*Exercise goal*
Could you restate all of the records below exactly, with the pictures left out?

*Data supplied*
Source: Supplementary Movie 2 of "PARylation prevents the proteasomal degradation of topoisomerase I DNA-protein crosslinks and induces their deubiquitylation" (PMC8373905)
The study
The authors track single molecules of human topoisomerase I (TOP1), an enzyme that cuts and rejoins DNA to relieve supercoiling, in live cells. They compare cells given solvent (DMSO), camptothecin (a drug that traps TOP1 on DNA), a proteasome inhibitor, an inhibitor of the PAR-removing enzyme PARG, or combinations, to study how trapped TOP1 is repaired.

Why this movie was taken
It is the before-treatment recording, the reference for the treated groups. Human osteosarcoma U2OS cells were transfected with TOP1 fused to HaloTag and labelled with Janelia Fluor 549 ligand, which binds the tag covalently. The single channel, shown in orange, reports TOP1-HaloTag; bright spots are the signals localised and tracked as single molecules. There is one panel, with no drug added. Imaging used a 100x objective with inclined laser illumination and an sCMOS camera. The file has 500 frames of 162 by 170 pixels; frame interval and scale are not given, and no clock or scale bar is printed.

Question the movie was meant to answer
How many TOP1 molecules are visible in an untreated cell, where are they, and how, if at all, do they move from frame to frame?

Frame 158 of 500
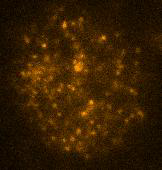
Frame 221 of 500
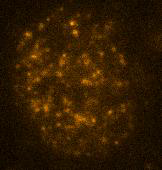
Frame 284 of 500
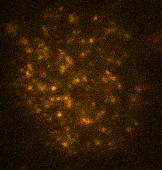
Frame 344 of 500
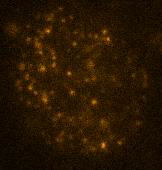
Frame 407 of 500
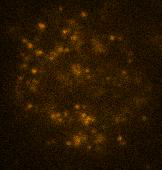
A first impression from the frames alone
One TOP1 position holds for about 200 frames without drug, then disappears in one step. Seen: a small spot is at essentially the same place in nearly every sampled frame from the 220s to 400 and absent at 407; the earlier note records a one-step loss. Only about a seventh of spots match in place after forty frames, so this is an extreme outlier. Established: uninhibited TOP1 cleavage complexes are normally short-lived. Inference: it could be a spontaneously trapped TOP1 on damaged DNA, non-covalent binding to immobile chromatin, or a stuck dye or fluorophore. A trapped minority before treatment would matter for a baseline movie.

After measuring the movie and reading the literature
TOP1 spot lasting four seconds is ordinary
One glowing spot of the DNA-untangling enzyme TOP1 stays put for about four seconds in an undrugged cell and goes out in one frame, but 18 other positions in that cell last at least half as long, and why the light went out cannot be told.

TOP1 meets DNA briefly, cuts, lets it rotate and reseals it. A molecule that stays put in an undrugged cell could be a spontaneously trapped enzyme, and the first reader singled out one spot as such an outlier. The controls that would name the cause, catalytically dead TOP1 and Halo alone, are not among the movies, so the cause stays untested.

The spot is real. Near pixel (29,87), at the crowded left edge of the nucleus, one position is occupied from frame 205 to 406 in 99% of frames and falls to background in a single frame. Drift is small, and scrambled detections leave no long tracks. Its brightness is uneven, with short bright episodes at 348-351 and 386-390, and another spot sat two pixels away until frame 197. One molecule is likely, not proved.

It is not an outlier. In this one cell 19 positions last at least 100 frames and six at least 200. Of 16 positions of 100+ frames that ended, nine went out within two frames. In five of 28 endings of shorter and longer tracks the site stayed bright, so the linker also makes false endings.

The films run ten seconds, about 20 ms per frame, so the event lasts about four seconds. Why it ended is open. Nuclear light decays with a constant near 400 frames, whereas old positions last about 117 more (70-186). That speaks against bleaching alone, but the CPT cell shows the same gap, 485 against 196, though TOP1 should be trapped there. Focal exit and linking losses may fill it.

The measurement does find trapping: tracks of 200+ frames per thousand detections are 0.15 here, 1.35 under CPT and 1.48 under CPT plus PARG inhibitor, one cell each. DMSO gives 0.13, but that cell bleached almost three times faster, so it is not a matched control. Jitter cannot separate bound TOP1 from stuck dye, and co-movement with neighbours was not shown.

The source paper plots the slow share: 4120 of 19120 untreated jumps lie below 0.1 um, 21% against 55.6% under CPT. I found no dwell times in it. Its Supplementary Fig. 2h shows TOP1 in chromatin without drug. A FRAP study reports 1-2% immobile TOP1 without CPT and 25-30% with it.

My reading is TOP1 bound to slow nuclear structure for at least four seconds, chemistry unknown. What is left as new is one single-spot example of a minority already known.

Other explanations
1. Spontaneously trapped covalent TOP1. For: duration, and CPT multiplies such tracks. Against: nothing separates covalent from non-covalent binding; Supplementary Fig. 2h shows TOP1 in the chromatin fraction without CPT, so no trapping is needed. About 8% as the specific cause; not excluded.
2. Repeated occupancy or a small cluster. For: varying level, and a spot 2 px away shortly before. Against: 99% occupancy and one-frame loss to zero. About 10%.
3. Stuck dye or fluorophore. For: inserted fixed spots give mean-squared displacement 0.35 px2 at lag 1 and 0.71 at lag 40 (largest 1.64), target 0.35 and 0.90, so jitter does not exclude it; co-movement was not shown. Against: it appears mid-movie inside the nucleus, and the class of such tracks is larger in the CPT cell, which does not test this one spot. About 6%.
4. Hot pixel, splice or linking artefact. Against: width about 1.5 px, no repeated frames, real onset and loss, empty shifted null. Below 1%. Such artefacts do exist in Movie 1.

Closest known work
Nearest: PMC13221645 (opened at passages). FRAP of EGFP-TOP1 without CPT: 98-99% mobile, about 1-2% immobile; about 25-30% immobile with CPT. Same: a small immobile TOP1 minority before drug, larger with CPT. Differs: ensemble recovery over 60 s in HCT116. Left as new: only a single-spot view of such a minority, with a lower bound of about 4 s on one event.
PMC8373905, the source (opened): short jumps plotted, no dwell times.
PMC10319438 (opened at passages): HaloTag repair factors in U2OS; a few molecules stay for the whole recording (MDC1 3% beyond 22 s), bleaching and focal drift shorten times, and free Halo-NLS still scores 16% bound.
PMC8661406 and PMC6009676 (opened; no match to the words searched).

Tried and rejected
Co-movement with nine other long-lived spots in 10-frame means: x correlations -0.7 to +0.75 with no order by distance, y mostly near zero or negative; no chromatin co-movement is claimed. Jitter as a test for stuck dye: overlaps with inserted fixed spots. Level counting for one molecule: several levels. My first statement that bleaching alone set the ending was withdrawn: light decays near 400 frames here, slower than positions are lost. DMSO as a matched control: its light decays near 140 frames and positions last 78 more (60-101), so the equal long-track rate is not a matched comparison. A first bleaching fit failed with an error and was replaced. Searches for single-molecule TOP1 dwell times found none beyond the source; a classic topoisomerase FRAP paper was not retrieved.

*Answer for the task*
Source: Supplementary Movie 2 of "PARylation prevents the proteasomal degradation of topoisomerase I DNA-protein crosslinks and induces their deubiquitylation" (PMC8373905)
The study
The authors track single molecules of human topoisomerase I (TOP1), an enzyme that cuts and rejoins DNA to relieve supercoiling, in live cells. They compare cells given solvent (DMSO), camptothecin (a drug that traps TOP1 on DNA), a proteasome inhibitor, an inhibitor of the PAR-removing enzyme PARG, or combinations, to study how trapped TOP1 is repaired.

Why this movie was taken
It is the before-treatment recording, the reference for the treated groups. Human osteosarcoma U2OS cells were transfected with TOP1 fused to HaloTag and labelled with Janelia Fluor 549 ligand, which binds the tag covalently. The single channel, shown in orange, reports TOP1-HaloTag; bright spots are the signals localised and tracked as single molecules. There is one panel, with no drug added. Imaging used a 100x objective with inclined laser illumination and an sCMOS camera. The file has 500 frames of 162 by 170 pixels; frame interval and scale are not given, and no clock or scale bar is printed.

Question the movie was meant to answer
How many TOP1 molecules are visible in an untreated cell, where are they, and how, if at all, do they move from frame to frame?

Frame 158 of 500
Frame 221 of 500
Frame 284 of 500
Frame 344 of 500
Frame 407 of 500
A first impression from the frames alone
One TOP1 position holds for about 200 frames without drug, then disappears in one step. Seen: a small spot is at essentially the same place in nearly every sampled frame from the 220s to 400 and absent at 407; the earlier note records a one-step loss. Only about a seventh of spots match in place after forty frames, so this is an extreme outlier. Established: uninhibited TOP1 cleavage complexes are normally short-lived. Inference: it could be a spontaneously trapped TOP1 on damaged DNA, non-covalent binding to immobile chromatin, or a stuck dye or fluorophore. A trapped minority before treatment would matter for a baseline movie.

After measuring the movie and reading the literature
TOP1 spot lasting four seconds is ordinary
One glowing spot of the DNA-untangling enzyme TOP1 stays put for about four seconds in an undrugged cell and goes out in one frame, but 18 other positions in that cell last at least half as long, and why the light went out cannot be told.

TOP1 meets DNA briefly, cuts, lets it rotate and reseals it. A molecule that stays put in an undrugged cell could be a spontaneously trapped enzyme, and the first reader singled out one spot as such an outlier. The controls that would name the cause, catalytically dead TOP1 and Halo alone, are not among the movies, so the cause stays untested.

The spot is real. Near pixel (29,87), at the crowded left edge of the nucleus, one position is occupied from frame 205 to 406 in 99% of frames and falls to background in a single frame. Drift is small, and scrambled detections leave no long tracks. Its brightness is uneven, with short bright episodes at 348-351 and 386-390, and another spot sat two pixels away until frame 197. One molecule is likely, not proved.

It is not an outlier. In this one cell 19 positions last at least 100 frames and six at least 200. Of 16 positions of 100+ frames that ended, nine went out within two frames. In five of 28 endings of shorter and longer tracks the site stayed bright, so the linker also makes false endings.

The films run ten seconds, about 20 ms per frame, so the event lasts about four seconds. Why it ended is open. Nuclear light decays with a constant near 400 frames, whereas old positions last about 117 more (70-186). That speaks against bleaching alone, but the CPT cell shows the same gap, 485 against 196, though TOP1 should be trapped there. Focal exit and linking losses may fill it.

The measurement does find trapping: tracks of 200+ frames per thousand detections are 0.15 here, 1.35 under CPT and 1.48 under CPT plus PARG inhibitor, one cell each. DMSO gives 0.13, but that cell bleached almost three times faster, so it is not a matched control. Jitter cannot separate bound TOP1 from stuck dye, and co-movement with neighbours was not shown.

The source paper plots the slow share: 4120 of 19120 untreated jumps lie below 0.1 um, 21% against 55.6% under CPT. I found no dwell times in it. Its Supplementary Fig. 2h shows TOP1 in chromatin without drug. A FRAP study reports 1-2% immobile TOP1 without CPT and 25-30% with it.

My reading is TOP1 bound to slow nuclear structure for at least four seconds, chemistry unknown. What is left as new is one single-spot example of a minority already known.

Other explanations
1. Spontaneously trapped covalent TOP1. For: duration, and CPT multiplies such tracks. Against: nothing separates covalent from non-covalent binding; Supplementary Fig. 2h shows TOP1 in the chromatin fraction without CPT, so no trapping is needed. About 8% as the specific cause; not excluded.
2. Repeated occupancy or a small cluster. For: varying level, and a spot 2 px away shortly before. Against: 99% occupancy and one-frame loss to zero. About 10%.
3. Stuck dye or fluorophore. For: inserted fixed spots give mean-squared displacement 0.35 px2 at lag 1 and 0.71 at lag 40 (largest 1.64), target 0.35 and 0.90, so jitter does not exclude it; co-movement was not shown. Against: it appears mid-movie inside the nucleus, and the class of such tracks is larger in the CPT cell, which does not test this one spot. About 6%.
4. Hot pixel, splice or linking artefact. Against: width about 1.5 px, no repeated frames, real onset and loss, empty shifted null. Below 1%. Such artefacts do exist in Movie 1.

Closest known work
Nearest: PMC13221645 (opened at passages). FRAP of EGFP-TOP1 without CPT: 98-99% mobile, about 1-2% immobile; about 25-30% immobile with CPT. Same: a small immobile TOP1 minority before drug, larger with CPT. Differs: ensemble recovery over 60 s in HCT116. Left as new: only a single-spot view of such a minority, with a lower bound of about 4 s on one event.
PMC8373905, the source (opened): short jumps plotted, no dwell times.
PMC10319438 (opened at passages): HaloTag repair factors in U2OS; a few molecules stay for the whole recording (MDC1 3% beyond 22 s), bleaching and focal drift shorten times, and free Halo-NLS still scores 16% bound.
PMC8661406 and PMC6009676 (opened; no match to the words searched).

Tried and rejected
Co-movement with nine other long-lived spots in 10-frame means: x correlations -0.7 to +0.75 with no order by distance, y mostly near zero or negative; no chromatin co-movement is claimed. Jitter as a test for stuck dye: overlaps with inserted fixed spots. Level counting for one molecule: several levels. My first statement that bleaching alone set the ending was withdrawn: light decays near 400 frames here, slower than positions are lost. DMSO as a matched control: its light decays near 140 frames and positions last 78 more (60-101), so the equal long-track rate is not a matched comparison. A first bleaching fit failed with an error and was replaced. Searches for single-molecule TOP1 dwell times found none beyond the source; a classic topoisomerase FRAP paper was not retrieved.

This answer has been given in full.